# Action item
All lines from the opening of the data to the line containing "Why this movie was taken" must be returned unchanged, and only those lines.

##### Dataset #####

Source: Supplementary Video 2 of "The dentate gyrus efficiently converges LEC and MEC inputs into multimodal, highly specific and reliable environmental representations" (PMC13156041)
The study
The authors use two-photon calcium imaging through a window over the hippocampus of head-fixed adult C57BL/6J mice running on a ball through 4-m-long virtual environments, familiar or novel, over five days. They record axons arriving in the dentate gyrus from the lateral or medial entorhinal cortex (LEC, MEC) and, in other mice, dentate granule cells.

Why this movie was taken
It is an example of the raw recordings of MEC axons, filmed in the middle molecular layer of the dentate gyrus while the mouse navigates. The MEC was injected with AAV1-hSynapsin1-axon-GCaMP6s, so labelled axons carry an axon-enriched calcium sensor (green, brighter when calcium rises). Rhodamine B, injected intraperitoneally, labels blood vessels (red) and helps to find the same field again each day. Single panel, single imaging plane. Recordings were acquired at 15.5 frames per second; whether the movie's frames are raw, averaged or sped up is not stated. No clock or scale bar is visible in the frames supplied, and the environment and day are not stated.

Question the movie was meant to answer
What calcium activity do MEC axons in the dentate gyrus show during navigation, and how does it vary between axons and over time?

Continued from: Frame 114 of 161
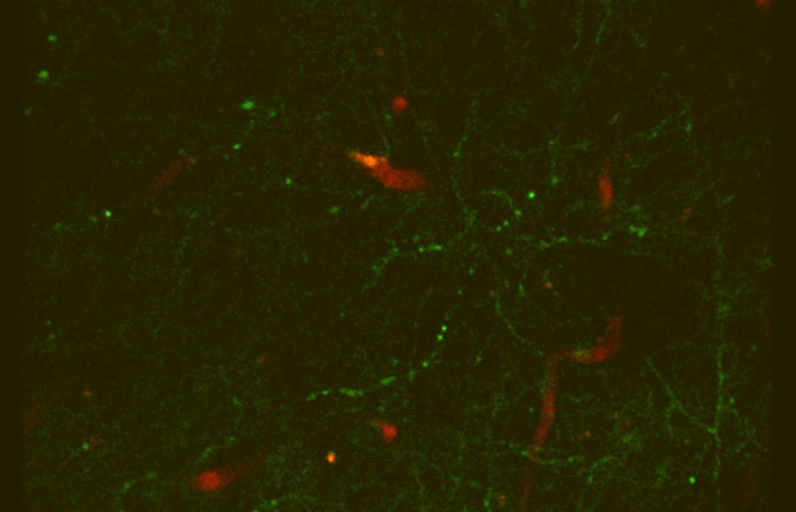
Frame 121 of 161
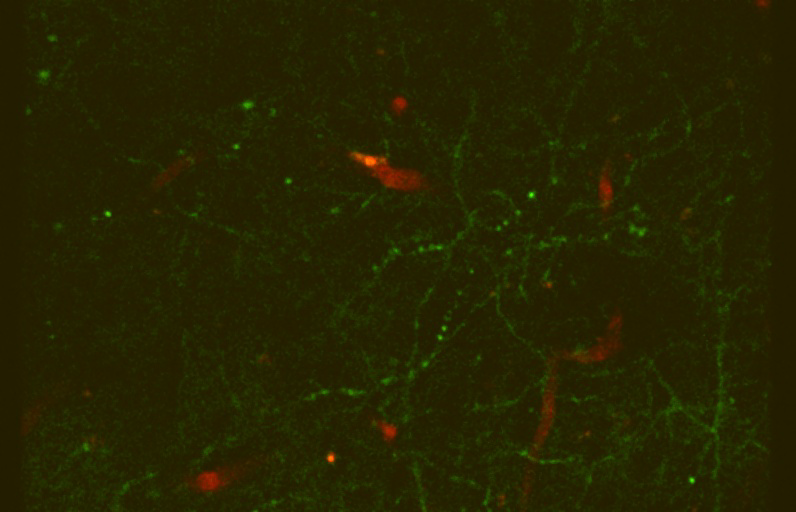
A third set of MEC axon segments fires together. A fibre running down from the upper central beaded axon, an oblique fibre rising from the lower central axon, a looping fibre at the upper right, another crossing the long vessel toward the oblique branch and a faint fibre at the far upper left all brighten, and each passes about half of its rise within frames 117–119. Most started near background. Such synchrony across the field suggests branches of one axon or a few axons driven by the same MEC activity; the rise over about ten frames is only slightly longer than the running average would impose on a sharp burst.

The loop at the upper right is not the upper-right axon seen earlier, which keeps fading below it. The arch and the left-hand stretch of the lower central axon also weaken, and the upper beaded axon gains little, so this is not a general increase in input or brightness.

The small puncta and the vessels stay steady, making a depth shift an unlikely cause. Running could drive such a group, but speed is not shown.

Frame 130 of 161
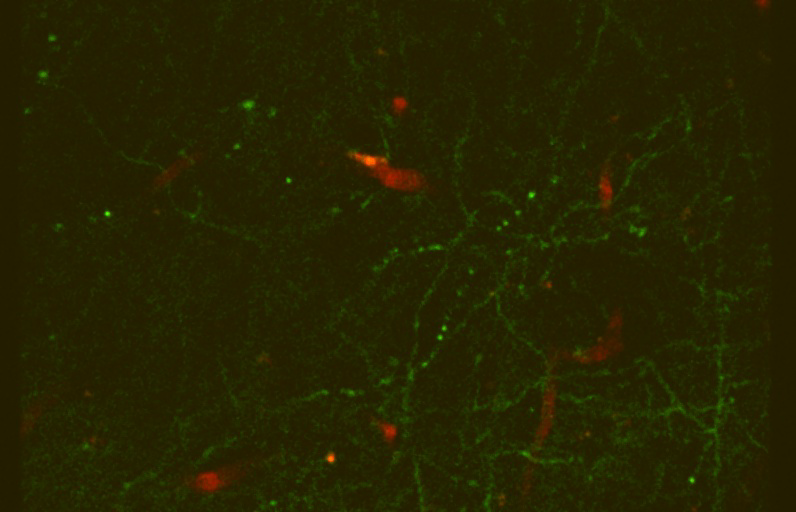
The third set of MEC axon segments reaches its peak between about frames 124 and 131. The fibre below the upper central beaded axon becomes nearly continuous, passes the lower central axon and resumes beyond the small lower vessel; these two parts have risen together, so they are probably one axon. The oblique fibre, the loop at the upper right, the branch across the long vessel and the upper-left fibre crest over the same frames, as expected for one shared calcium event.

The lower central axon does not share it. Its left-hand stretch loses about a fifth of its signal as the third set passes across it, so the two cross and carry different spikes. The first set falls to its lowest level since the opening frames near frame 127, leaving the field dominated by a different group.

The three bright beads above that stretch hold their brightness while fibres beside them change, which supports fixed resting or autofluorescent material. No puncta or vessels change with the event, so probably MEC firing, not depth, produces it.

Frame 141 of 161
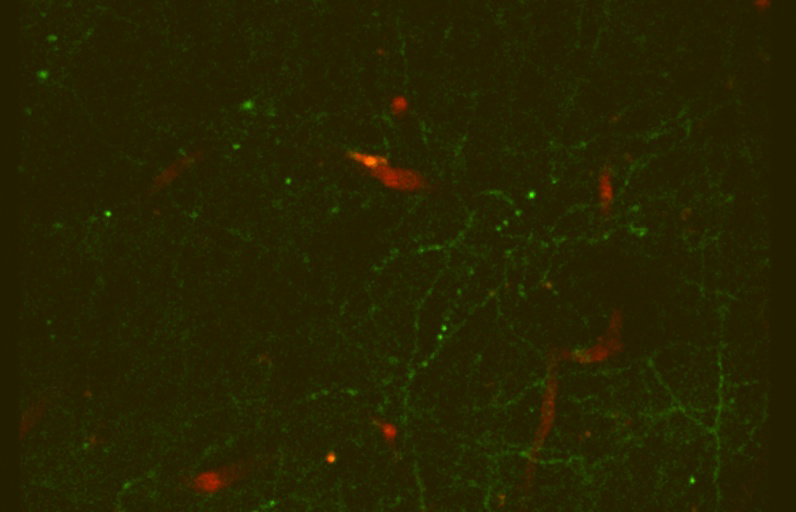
Two MEC axon groups move in opposite directions. The third set decays: the fibre below the upper central beaded axon, the loop at the upper right and the branch across the long vessel lose about a fifth to a third of their signal, as calcium would after a shared burst ends. The curved fibre down to the bent vessel halves, and the fork on the oblique branch fades as well.

The first set fires again, weakly. The arch above the row of puncta, the upper descending axon above the upper vessels and the fibre crossing the long vessel rise together to a peak near frame 139, with the same partners as in its earlier, larger events. Recurrence of one group across separate branches makes it likely that they belong to a single axon, though axons sharing input remain possible.

The upper central beaded axon and the central horizontal axon dim together, so they may also be one axon. The bright puncta keep their brightness throughout, including the three beads on the lower central axon, whose left-hand stretch loses about a third.

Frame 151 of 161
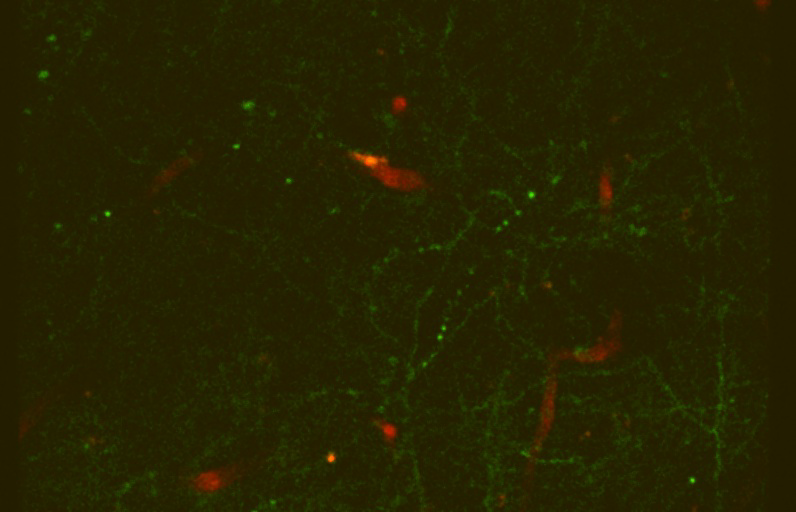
The weak recurrence in the first set of MEC axon segments ends: the upper descending axon, the arch and the fibre crossing the long vessel fall back together. The third set remains partly active, with the fibre below the upper central beaded axon and the branch across the long vessel holding near their reduced levels while the loop at the upper right continues to fade.

A few single axons brighten instead. A fibre at the top edge right of the upper descending axon about doubles, a thin zigzag fibre below it emerges, a vertical fibre left of the long vessel strengthens and one near the far-right axon becomes clearer. They are probably independent, sparse calcium rises.

The upper central beaded axon loses another quarter of its signal. The thin fibre curving down from its left end stands out more because of this, but hardly changes in brightness, so it need not be the same axon. The left-hand stretch of the lower central axon continues to fade as the three beads above it hold, and vessels and puncta stay steady.

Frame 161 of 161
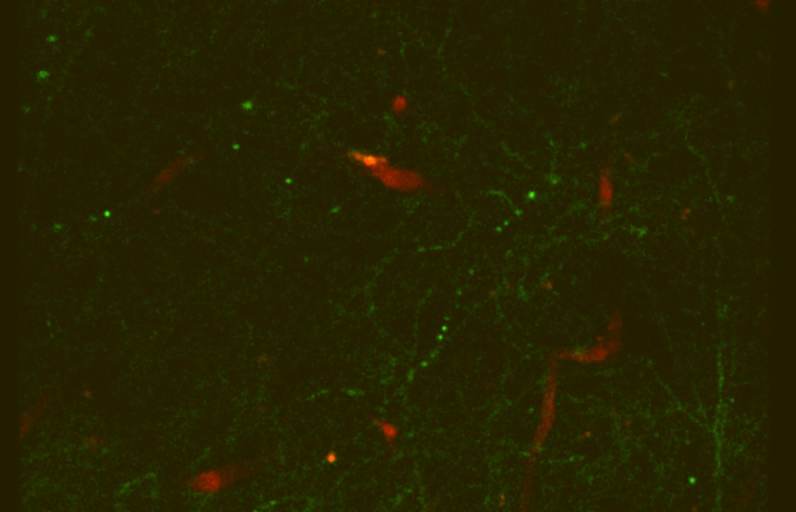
Most active MEC axons fade as the movie ends. The third set loses more calcium: the fibre below the upper central beaded axon, the branch across the long vessel and the loop at the upper right decline together, and the oblique branch to the far-right axon dims. The upper beaded axon falls by another third to about a fifth of its starting signal. The small puncta have mostly kept theirs, so general bleaching or defocus cannot explain so large a loss, and a long period of activity ending is more likely.

A few axons persist or strengthen. The fibre near the upper part of the far-right axon gains slightly, the zigzag fibre holds its recent level, and the lower part of the far-right axon is steady, showing that the quieting is selective. The long vessel's lower end looks clearer by only a small amount, probably from dye and blood cells moving within it.

The bright beads on the lower central axon persist after its left-hand stretch has largely faded. The axons have thus shown shared, staggered calcium rises and decays, superimposed on constant puncta.

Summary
MEC axons carry spikes through the middle molecular layer, where they excite granule-cell dendrites; axon-GCaMP6s reports the calcium that each spike admits. At frame 1 only a few beaded central axons stand out. From about frame 12 a first set of segments (the upper descending axon, arch, upper-right axon and fibre crossing the long vessel) rises together, steps up to a peak near 57, decays, and rises again weakly near 90 and 139. A second set (the left-of-centre axon, the branch beyond the bent vessel and an upper-left axon) rises over frames 22–45, holds, and decays by about 93. A third set, spread from the upper left to the lower right, fires around 114–130 and then fades.

Calcium activity explains these changes better than depth shifts. Small puncta and the vessels hold nearly constant, while separate segments of one set rise and fall together. Each displayed frame behaves like a running average over about seven frames, which spreads sharp onsets into ramps. The study's granule-cell movie, displayed the same way, shows cell bodies rising and decaying over similar numbers of frames.

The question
The movie shows that MEC axons have sparse, staggered calcium activity. Members of a set change almost together, but sets differ in onset, duration and repetition: the first is active for over 100 frames with repeats, the second has one long event, and the third starts only after the second has ended. Other axons follow their own course. The left-edge fibre is active around 50–75, the upper beaded axon falls from the start to about a fifth of its signal, and the far-right axon stays nearly level. If these are acquisition frames, the movie lasts about 10 s and decays have time constants of about 1–2 s, plausible for GCaMP6s after trains of spikes. Frame timing is not stated, single spikes cannot be resolved, and without position or speed the activity cannot be linked to navigation.

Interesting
1. Widely separated segments share repeated rises, including the small ones near frames 90 and 139. They may be branches of one MEC axon, or axons of several neurons with common drive. Confidence is high that they covary, moderate for one axon. Tracing the fibres through a volume, or labelling single neurons sparsely, would decide. In MEC, stellate cells, which project to the dentate gyrus, span several functional classes (PMC6140717), so each set could carry a different signal; aligning traces to position and speed would test that.

2. Isolated puncta, including those at the upper left and three beads on the lower central axon, hold their brightness as nearby shafts fade. They could be boutons with much sensor or high resting calcium, or autofluorescent granules. Persistence is clear; identity is uncertain. Imaging at a calcium-insensitive wavelength, in unlabelled tissue, and with a bouton marker would separate these.

3. The upper beaded axon declines stepwise from frame 1 to about a fifth of its signal, with small rises on the way, and the central horizontal axon follows a similar course. A long firing episode ending is likelier than bleaching, because puncta and the far-right axon do not decline similarly. Confidence is moderate. Longer recordings over repeated laps would show whether the signal returns at the same place.

#####

# Answer area
Source: Supplementary Video 2 of "The dentate gyrus efficiently converges LEC and MEC inputs into multimodal, highly specific and reliable environmental representations" (PMC13156041)
The study
The authors use two-photon calcium imaging through a window over the hippocampus of head-fixed adult C57BL/6J mice running on a ball through 4-m-long virtual environments, familiar or novel, over five days. They record axons arriving in the dentate gyrus from the lateral or medial entorhinal cortex (LEC, MEC) and, in other mice, dentate granule cells.

Why this movie was taken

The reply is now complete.